La chambre criminelle spécialisée dans les affaires de corruption financière près le tribunal de première instance de Tunis a condamné l’homme d’affaires Chafik Jarraya à un an de prison pour falsification.
Cette nouvelle peine vient s’ajouter à une longue série de condamnations prononcées dans plusieurs dossiers, dont certaines ont donné lieu à des cumuls théoriques de plusieurs dizaines d’années de prison.
Un verdict rendu par la chambre spécialisée
La juridiction compétente en matière de corruption financière a tranché. La chambre criminelle près le tribunal de première instance de Tunis a condamné Chafik Jarraya à une peine d’un an de prison pour des faits de falsification, à l’issue de l’examen d’un nouveau dossier inscrit à son rôle.
Ce jugement s’inscrit dans la continuité d’un long feuilleton judiciaire qui accompagne l’homme d’affaires depuis plusieurs années. Dans cette affaire précise, Chafik Jarraya a comparu en état de liberté. Cette situation procédurale ne signifie toutefois pas qu’il se trouve hors de prison.
L’intéressé fait en effet déjà l’objet de mandats de dépôt dans le cadre d’autres dossiers distincts, également liés à des affaires de corruption financière.

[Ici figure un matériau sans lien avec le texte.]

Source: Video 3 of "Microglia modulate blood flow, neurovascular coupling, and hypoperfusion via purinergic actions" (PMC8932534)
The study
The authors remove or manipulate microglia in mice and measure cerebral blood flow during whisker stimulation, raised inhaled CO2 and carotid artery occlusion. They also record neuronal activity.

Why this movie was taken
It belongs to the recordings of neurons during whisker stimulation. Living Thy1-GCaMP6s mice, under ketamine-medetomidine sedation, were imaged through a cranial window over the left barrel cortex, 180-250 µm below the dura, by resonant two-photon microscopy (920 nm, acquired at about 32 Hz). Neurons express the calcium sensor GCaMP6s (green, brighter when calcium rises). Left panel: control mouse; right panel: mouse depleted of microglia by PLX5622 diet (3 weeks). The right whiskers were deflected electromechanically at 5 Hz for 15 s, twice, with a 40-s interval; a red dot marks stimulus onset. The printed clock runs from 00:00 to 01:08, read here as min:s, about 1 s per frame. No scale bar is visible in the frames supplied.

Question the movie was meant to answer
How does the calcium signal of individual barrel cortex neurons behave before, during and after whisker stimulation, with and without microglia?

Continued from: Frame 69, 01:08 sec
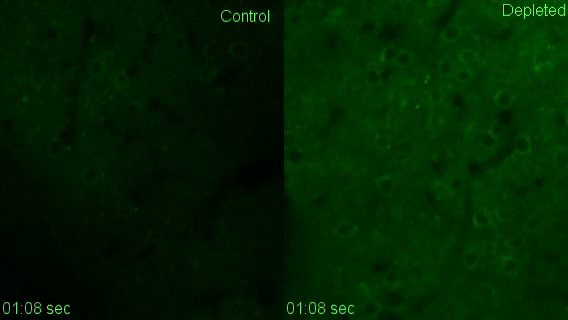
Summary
Whisker deflection normally reaches barrel cortex through the brainstem and thalamus. Spikes then open calcium channels, and GCaMP6s brightens in the firing neuron. At baseline (00:00-00:12), most somata in both cortices were faint rings with dark nuclei. From the first onset at 00:13, a sparse set of cells brightened, and the neuropil rose by up to about 23% in the control and 14% in the depleted cortex. Strong responders included two ring-shaped somata and a probable pyramidal cell in the control, and the vessel-side and gap-side somata in the depleted cortex. A few cells responded only briefly at onset; most held their signal until 00:22. From 00:23, sustained responders in both mice fell together and were at rest by 00:31. Firing had probably stopped, letting pumps, exchangers and stores remove calcium.

Two features of the movie affect this reading. Each displayed frame behaves like an average of about the last eight, so the slopes are not the cells' own rates. The onsets lie 36 counts apart, so each count probably lasts about 1.5 s, which would place the ends of stimulation near 00:23 and 00:59.

The second onset at 00:49 recruited many of the same cells. Most of the strongest peaked lower than before, began to fall between 00:57 and 00:59, and were near rest by 01:06-01:08.

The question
The movie answers the question partly. Before stimulation, neurons showed no obvious sustained activity with or without microglia (00:00-00:12); one control soma fired, probably spontaneously, between stimuli (00:37-00:38). During whisker deflection, selected neurons gained calcium while many neighbours changed little (00:13-00:22, 00:49-00:58). Afterwards, responders returned close to baseline (00:23-00:31, 00:59-01:08).

Neurons can therefore respond, recover and respond again without microglia. This agrees with electrical recordings in which depletion left whisker-evoked responses unchanged but raised baseline firing (PMC13022531). The movie cannot show that amplitude, timing or responder number are equal: it offers one field per condition, different baseline brightness, heavy averaging and some tissue movement. That needs unaveraged ΔF/F traces from many cells and mice.

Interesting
1. The second response is weaker in the strongest cells of both cortices. The vessel-side cell and the control's upper ring reach about two thirds of their first gain, the gap-side soma about half and the pyramidal soma four fifths, while a few somata or patches equal or exceed theirs. Lasting adaptation, a change in sedation or a shift of focus could explain it. Confidence is high for the change in this movie and low for the cause. Many repeats with varied intervals would test it.

2. Individual neurons keep their own time course. In both trials the control's upper ring starts later than the lower ring and outlasts it, and brief onset responders sit beside sustained ones in both cortices (00:17-00:22). Different synaptic drive, adaptation or inhibition could be responsible. Confidence is moderate, with only two trials. The unaveraged recording, followed by targeted patch recording, would test it.

3. Touching neurons respond very differently: the vessel-side cell more than doubles its brightness in the first trial, while its neighbour gains at most a fifth, part of which could be stray light or shared neuropil. They may receive different whisker inputs. Confidence is high for the contrast and low for the cause. Single-whisker mapping with neuropil-corrected traces would test it.

4. The tissue probably moves during stimulation. In the depleted cortex, bright puncta fade to nearly half their contrast by 00:19-00:27, recover by about 00:31 and fade again in the second trial; control puncta are less consistent. Vessel dilation or body movement could shift the focal plane. It cannot explain the large somatic gains, since quiet rings persist. Confidence is moderate for the shift and low for its cause. A calcium-insensitive reference dye and volumetric imaging would test it.

Des condamnations multiples
Au fil des procédures, plusieurs juridictions ont prononcé contre Chafik Jarraya des condamnations dans des affaires distinctes. Dans certains dossiers, l’addition arithmétique des peines prononcées a conduit à des cumuls théoriques extrêmement élevés, atteignant plusieurs dizaines d’années de prison, et même, dans certaines décisions, près d’une centaine d’années.
La peine d’un an de prison prononcée dans l’affaire de falsification vient donc s’ajouter à un passif judiciaire déjà très lourd, marqué par une multiplicité de poursuites, de jugements et de décisions parfois contradictoires selon les degrés de juridiction.
La situation pénale globale de Chafik Jarraya reste ainsi suspendue à l’issue définitive des différentes procédures en cours et aux décisions finales concernant l’application ou non de la confusion des peines.
Un lourd passif judiciaire
Chafik Jarraya a été arrêté le 24 mai 2017. Fin mai 2017, le Parquet militaire diligentait une enquête contre lui et délivrait un mandat de dépôt à son encontre. Il est accusé, entre autres, d’atteinte à la sûreté de l’Etat, de trahison et d’intelligence avec une puissance étrangère en temps de paix.
En mai 2021, il a été notamment condamné à dix ans de prison pour falsification de contrats de vente de biens confisqués.
En décembre 2024, la sixième chambre correctionnelle bis, spécialisée dans les affaires de corruption financière au Tribunal de première instance de Tunis, a condamné l’homme d’affaires à une peine de cinq ans de prison ferme pour chacune des 19 affaires le concernant, portant le total de sa condamnation à 95 ans de réclusion.
En mai 2025, la chambre correctionnelle spécialisée dans les affaires de corruption auprès de la Cour d’appel de Tunis a toutefois décidé de regrouper les peines prononcées à son encontre, réduisant ainsi la durée totale d’emprisonnement de 101 ans à 4 ans.
En février 2025, il a encore été condamné à trois ans de prison et à une amende de deux millions de dinars dans une affaire concernant un immeuble construit aux Berges du Lac, dont la hauteur ne respecte pas les réglementations aériennes.
En juillet 2025, Chafik Jarraya a été condamné à seize ans de prison dans le cadre de quatre affaires le concernant, liées à des contrats de vente de biens confisqués.